70 % de chirurgie ambulatoire en 2022, est-ce un objectif réaliste ?

Oui, le poten­tiel de développe­ment de la chirurgie ambu­la­toire en France est tout à fait à ce niveau. Cer­tains pays comme les USA ou encore le Roy­aume-Uni atteignent déjà des taux supérieurs à 70 %. Mais les bons moyens pour y par­venir doivent être util­isés.

Actuelle­ment, au niveau nation­al et pour l’ensemble des spé­cial­ités, 55,9 % de la chirurgie se fait en ambu­la­toire. Pour attein­dre les 70 %, il faut aug­menter d’i­ci 2022 ce taux de 14 %, à savoir une crois­sance annuelle de 2,9 points. Mais il sem­ble qu’il y ait un cer­tain ralen­tisse­ment dans la pro­gres­sion de la chirurgie ambu­la­toire en France, ce que l’AFCA avait prévu. À par­tir d’un taux de 40–50 %, la chirurgie ambu­la­toire, qui se fait encore trop sou­vent « sur un coin de table » dans cer­tains hôpi­taux, ne peut plus se dévelop­per à un rythme soutenu sans action­ner cer­tains leviers.

Quels seraient les leviers principaux pour accélérer le processus ?

Pour y arriv­er il faut une réelle volon­té poli­tique accom­pa­g­née de finance­ments pour créer de réelles unités de chirurgie ambu­la­toire avec des blocs dédiés, une réor­gan­i­sa­tion spa­tiale en fonc­tion des secteurs d’activité et des flux, l’achat de matériel et la for­ma­tion des pro­fes­sion­nels à la Réha­bil­i­ta­tion améliorée après chirurgie (RAAC) et à la ges­tion des risques postopéra­toires. Tout ceci se fait déjà dans beau­coup d’établissements, grâce à l’engagement des direc­tions, des chirurgiens, des équipes et des pro­fes­sion­nels de san­té de ville qui y croient, mais cette évo­lu­tion manque toute­fois d’homogénéité, et d’une impul­sion insti­tu­tion­nelle.

Que propose l’AFCA pour soutenir l’ambulatoire ?

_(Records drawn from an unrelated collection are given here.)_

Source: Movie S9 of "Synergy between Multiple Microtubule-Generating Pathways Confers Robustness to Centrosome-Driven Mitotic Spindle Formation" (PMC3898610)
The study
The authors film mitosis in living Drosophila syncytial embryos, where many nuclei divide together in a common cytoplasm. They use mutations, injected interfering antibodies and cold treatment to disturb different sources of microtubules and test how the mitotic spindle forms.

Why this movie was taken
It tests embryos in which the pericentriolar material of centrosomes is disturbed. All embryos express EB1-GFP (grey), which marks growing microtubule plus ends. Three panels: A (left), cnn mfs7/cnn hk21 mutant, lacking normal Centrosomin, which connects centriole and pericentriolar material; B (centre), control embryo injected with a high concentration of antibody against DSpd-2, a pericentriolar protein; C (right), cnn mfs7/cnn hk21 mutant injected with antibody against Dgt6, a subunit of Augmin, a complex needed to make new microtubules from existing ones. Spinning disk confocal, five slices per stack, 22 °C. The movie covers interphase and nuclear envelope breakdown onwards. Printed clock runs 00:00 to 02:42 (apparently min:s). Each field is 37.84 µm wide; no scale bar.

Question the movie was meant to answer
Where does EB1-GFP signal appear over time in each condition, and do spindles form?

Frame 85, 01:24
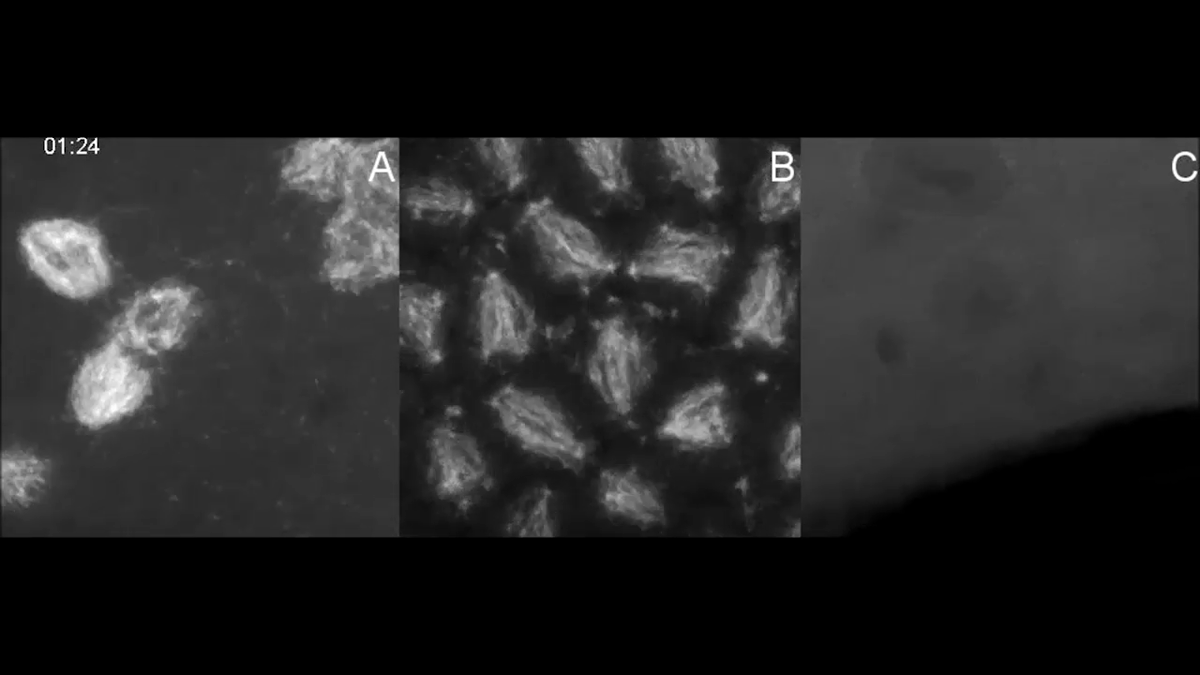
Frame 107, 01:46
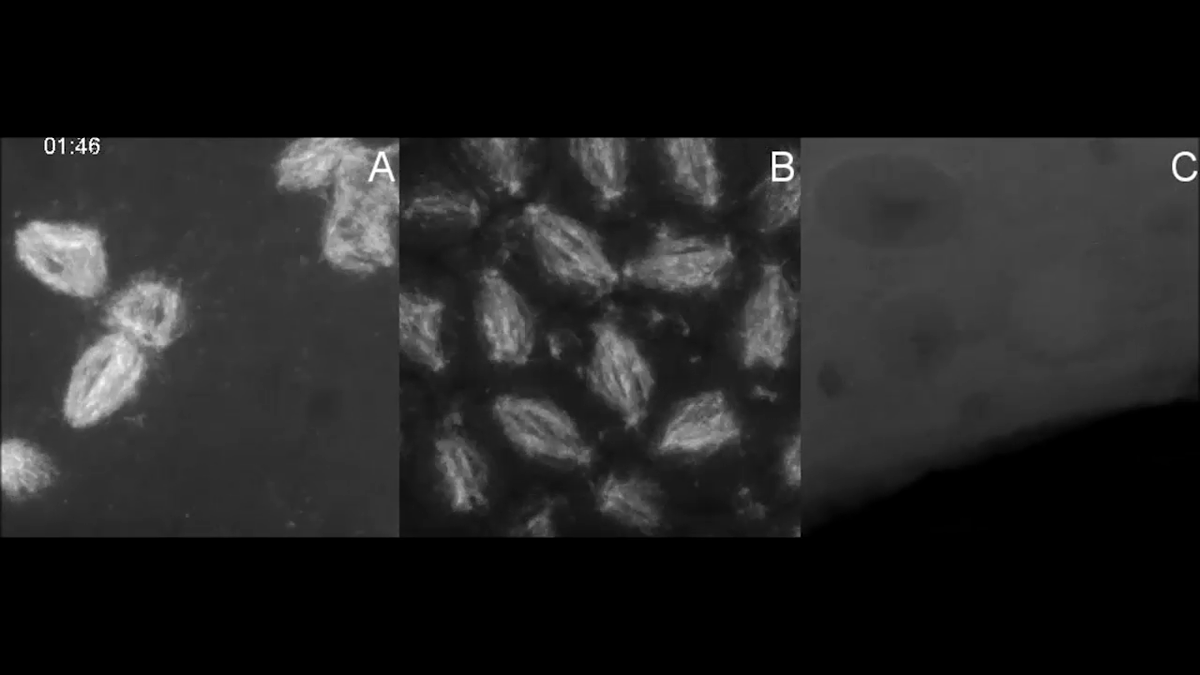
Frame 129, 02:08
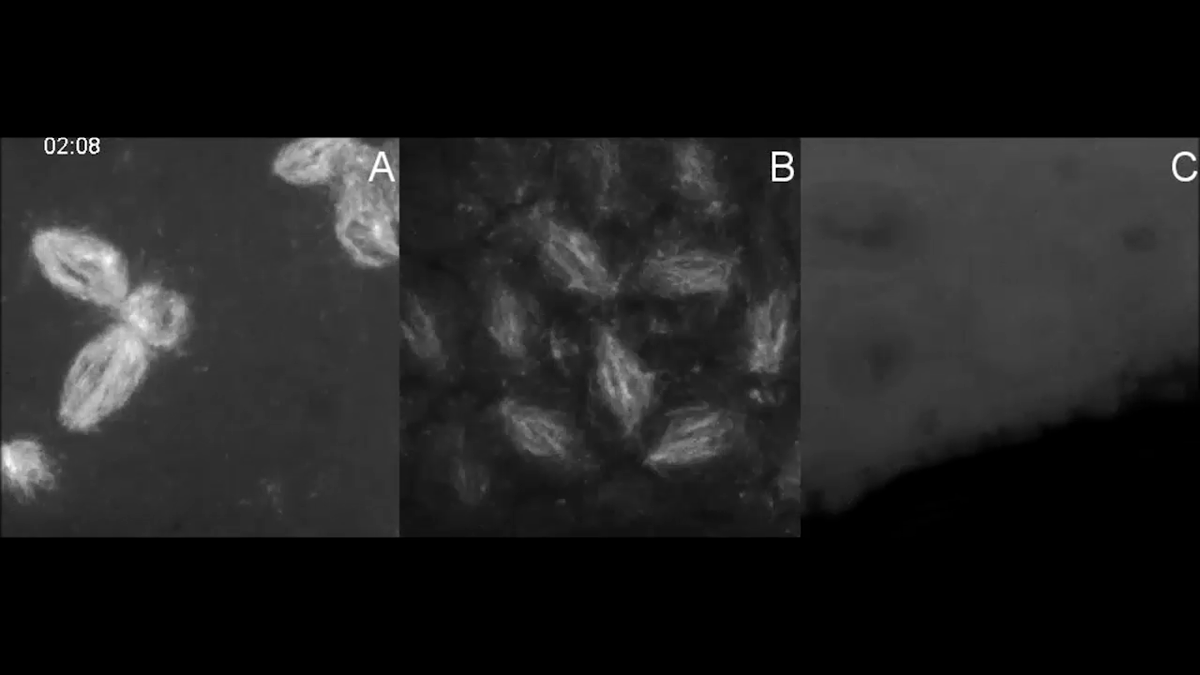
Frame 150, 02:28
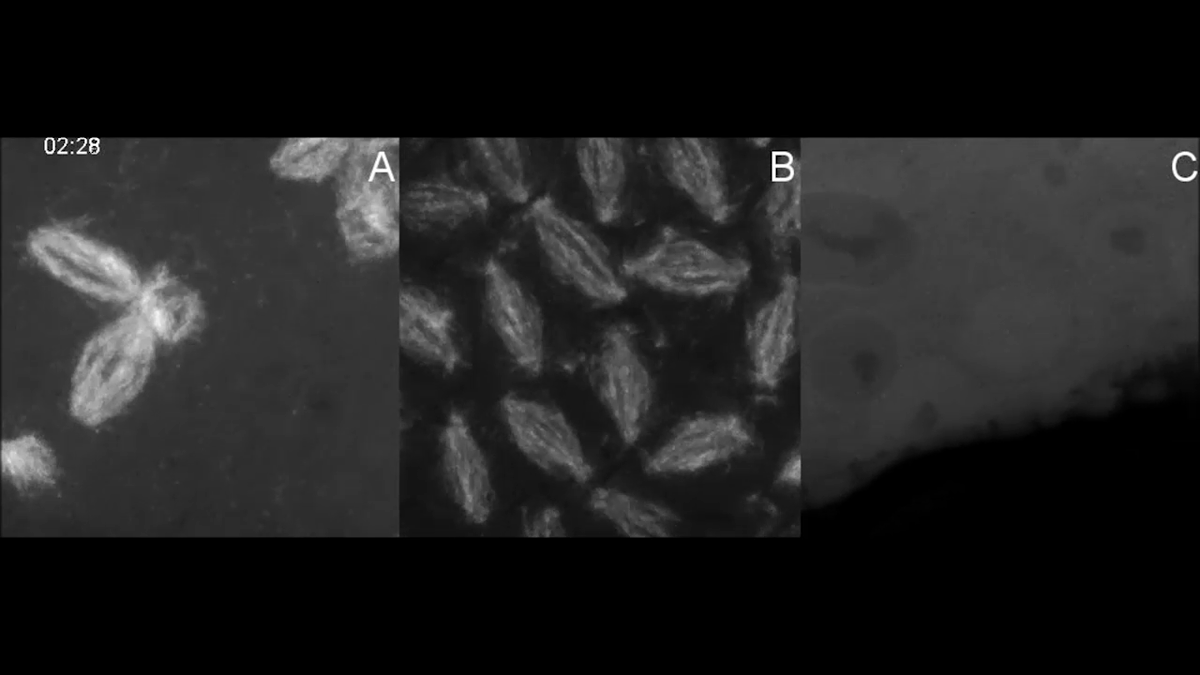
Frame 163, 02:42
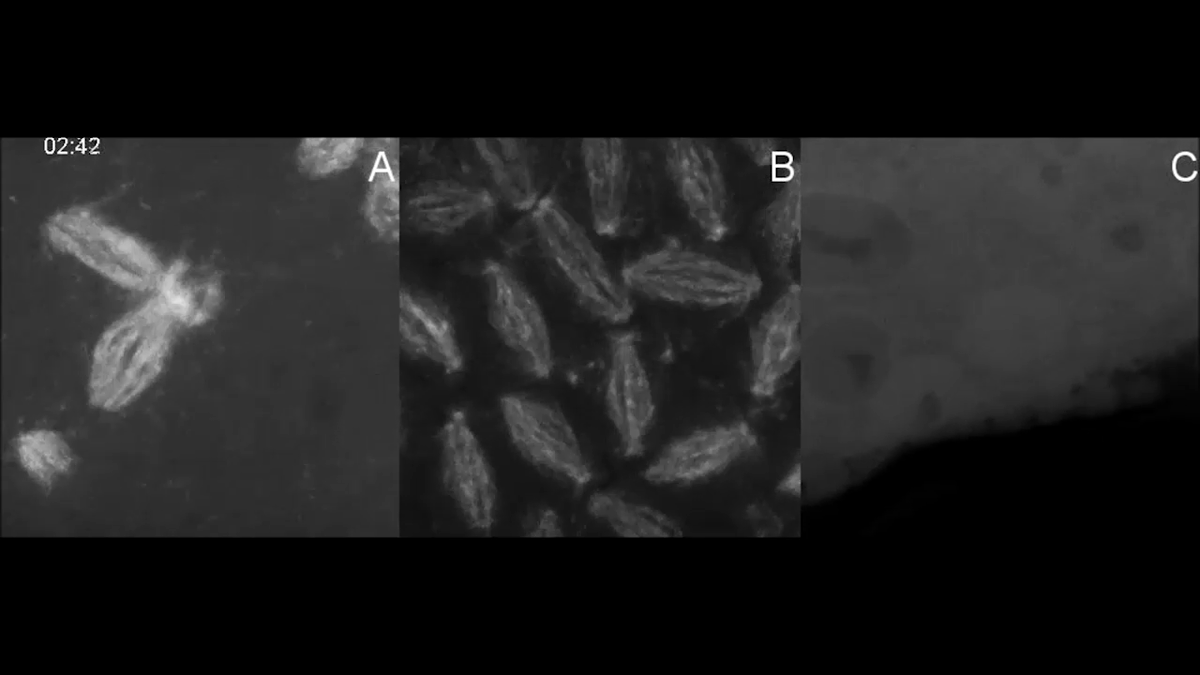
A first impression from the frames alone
The ring array shrinks and fades on its far side while the shared junction brightens. Seen: after the upper lens contacts the ring, the ring's outer side becomes smaller and dimmer while the side facing both lenses becomes the brightest site. Inference: microtubules of the ring may be transported toward the common pole by minus-end-directed motors, so that one array is gradually drawn into its neighbours. This goes beyond stable contact: linked spindles may compete for or share microtubules. An end-on or tilting spindle is the main alternative.

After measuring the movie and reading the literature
Three touching spindles: one ring dims opposite the junction
In one group of three touching spindles, in one fly embryo lacking normal Centrosomin, a ring-shaped microtubule array dims on its outer side while the side facing its neighbours stays bright; a tilted spindle could explain this, and nothing shows that its microtubules are drawn into the neighbours.

This concerns one ring-shaped array in one cnn mutant embryo. No other usable case was found: 0 of 4 other movies contains this condition, and a second group in the same panel is cut by the field edge. Tilt, pole clustering and transport cannot be tested directly, since there are no z-stacks, chromosomes or marked tubulin.

The ring becomes lopsided. Its near-to-far brightness ratio rises from 1.31 to 1.96 between frames 101-113 and 151-163, robust to moving the hand-placed landmarks. The far side falls by 28%; the near side rises by only 7%. Both nearby lenses also fade, by 25-27% over frames 105-161, against 38% for the far peak, so much of the dimming is shared. Background and fine contrast are steady.

The order does not fit the first reader's account. Most of the shrinkage, 76 to 54 px, precedes frame 113, while the upper lens joins only at frames 107-115. The lower lens was adjacent earlier, so its influence is not excluded.

Neither of the two lenses gains signal, and ring plus patch loses about 6%, although the border between arrays is uncertain. This gives no support to one array feeding its neighbours. EB1-GFP marks growing ends and cannot show movement of microtubules.

A tilted spindle imaged in a thin slab can produce the late appearance: 32 of 240 simulated settings do, with a maximum ratio of 2.27. The model has assumed shape and depth, and the other 208 settings do not fit. It also fails to give the large early ring: simulated end-on spindles are 48-60 px, the ring was 76 px. Late assembly could account for that: the ring brightens while the lenses are steady, and one isolated array compacted by 20% earlier. After frame 121 EB1-GFP texture shifts weakly outward from the patch, without sideways bias; before that it does not measurably.

I favour a late-assembling spindle that compacts and tilts beside its neighbours' poles (about 55%). Transport to the shared pole is possible (about 15%).

Figure 6, the Movie S9 legend and the text read do not describe the trio; Figures 7, S1 and S2 concern other conditions. The nearest opened paper shows paired spindles sharing a pole in parthenogenetic Drosophila embryos. What is left as new is a single live example with three arrays.

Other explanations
Ring microtubules transported to the shared pole or into neighbours (~15%). For: the near side holds while the far side falls beyond the lenses' decline; clustering of minus ends by dynein/NuMA is shown in mammalian cells (PMC5706958). Against: 0 of 2 lenses gain signal (-15%, -25%), ring plus patch loses little (-6%, uncertain split), and changes begin before the upper contact. EB1-GFP cannot test lattice transport; outward plus-end growth does not exclude it.
Local loss of microtubules or sinking of the outer half out of the slab, without tilt or link (~17%). For: far dimming exceeds the lenses'; thin stack. Against: the near side does not fall with it.
Overlap of three arrays in projection (~8%). For: three arrays meet there. Against: the patch is in the ring wall at 135-146 before the upper lens joins.
Bleaching, focus or display only (~5%). For: panel A total and panel B mean decline. Against: near side does not decline; background and fine contrast steady.

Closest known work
Nearest, opened: PMC9910410. D. ananassae parthenogenetic embryos form two spindles in tandem sharing an MTOC at joined poles; anastral poles are proposed to attract asters; astral microtubules are said to prevent spindle fusion. Same: spindles in common cytoplasm joined at a pole. Differs: fixed, two spindles, astral shared pole, other species. Left as new: only a live view of one three-array contact in a cnn embryo, with redistribution inside one array.
Opened: PMC10153138, spindles fused between neighbouring nuclei after Btsz depletion; centrosomes present, furrow defect.
Opened: PMC5706958, minus-end transport to poles within mammalian spindles.
Opened: PMC5004617, tripolar spindles after Bsg25D loss; no shared pole between nuclei in the passages returned.
Search result only: PMC8563290, dual spindles in bovine zygotes. Older cnn papers reporting fused spindles are recalled from memory, not found or read.

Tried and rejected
(1) First simulation: one size only, maximum ratio 2.0; replaced by a 240-setting scan, which showed tilt does not explain the early large ring. (2) Outer-box total 268k to 107k: not used as loss, because the box follows hand-placed landmarks and falls with the outline. (3) Watershed totals: kept with caution, fail at 160. (4) First flow test replaced by local registration with sideways control. (5) Lower-left array as an unattached control: cut by the field edge in most frames. (6) Upper-right group as a repeat: cut by the edge. (7) First script failed on import.

Nous mis­ons beau­coup sur les échanges aux niveaux nation­al et inter­na­tion­al. Chaque année lors de notre con­grès annuel, nous remet­tons trois prix pour des séjours dans des unités ambu­la­toires d‘hôpitaux européens. Cela fait réa­gir les étu­di­ants français, sur la per­ti­nence de ce que l’on fait. Par ailleurs, l’AFCA va pub­li­er d’ici la fin de l’année une liste d’unités de chirurgie ambu­la­toire label­lisées AFCA, qui seront des ter­rains de stage et de for­ma­tion pour les étu­di­ants. L’AFCA a aus­si créé un DIU avec les fac­ultés de médecine de Bor­deaux, Paris et Tours sur la chirurgie ambu­la­toire et elle par­ticipe aus­si aux travaux du min­istère, de la CNAM, de l’ANAP et de la HAS, pour faire avancer les dossiers.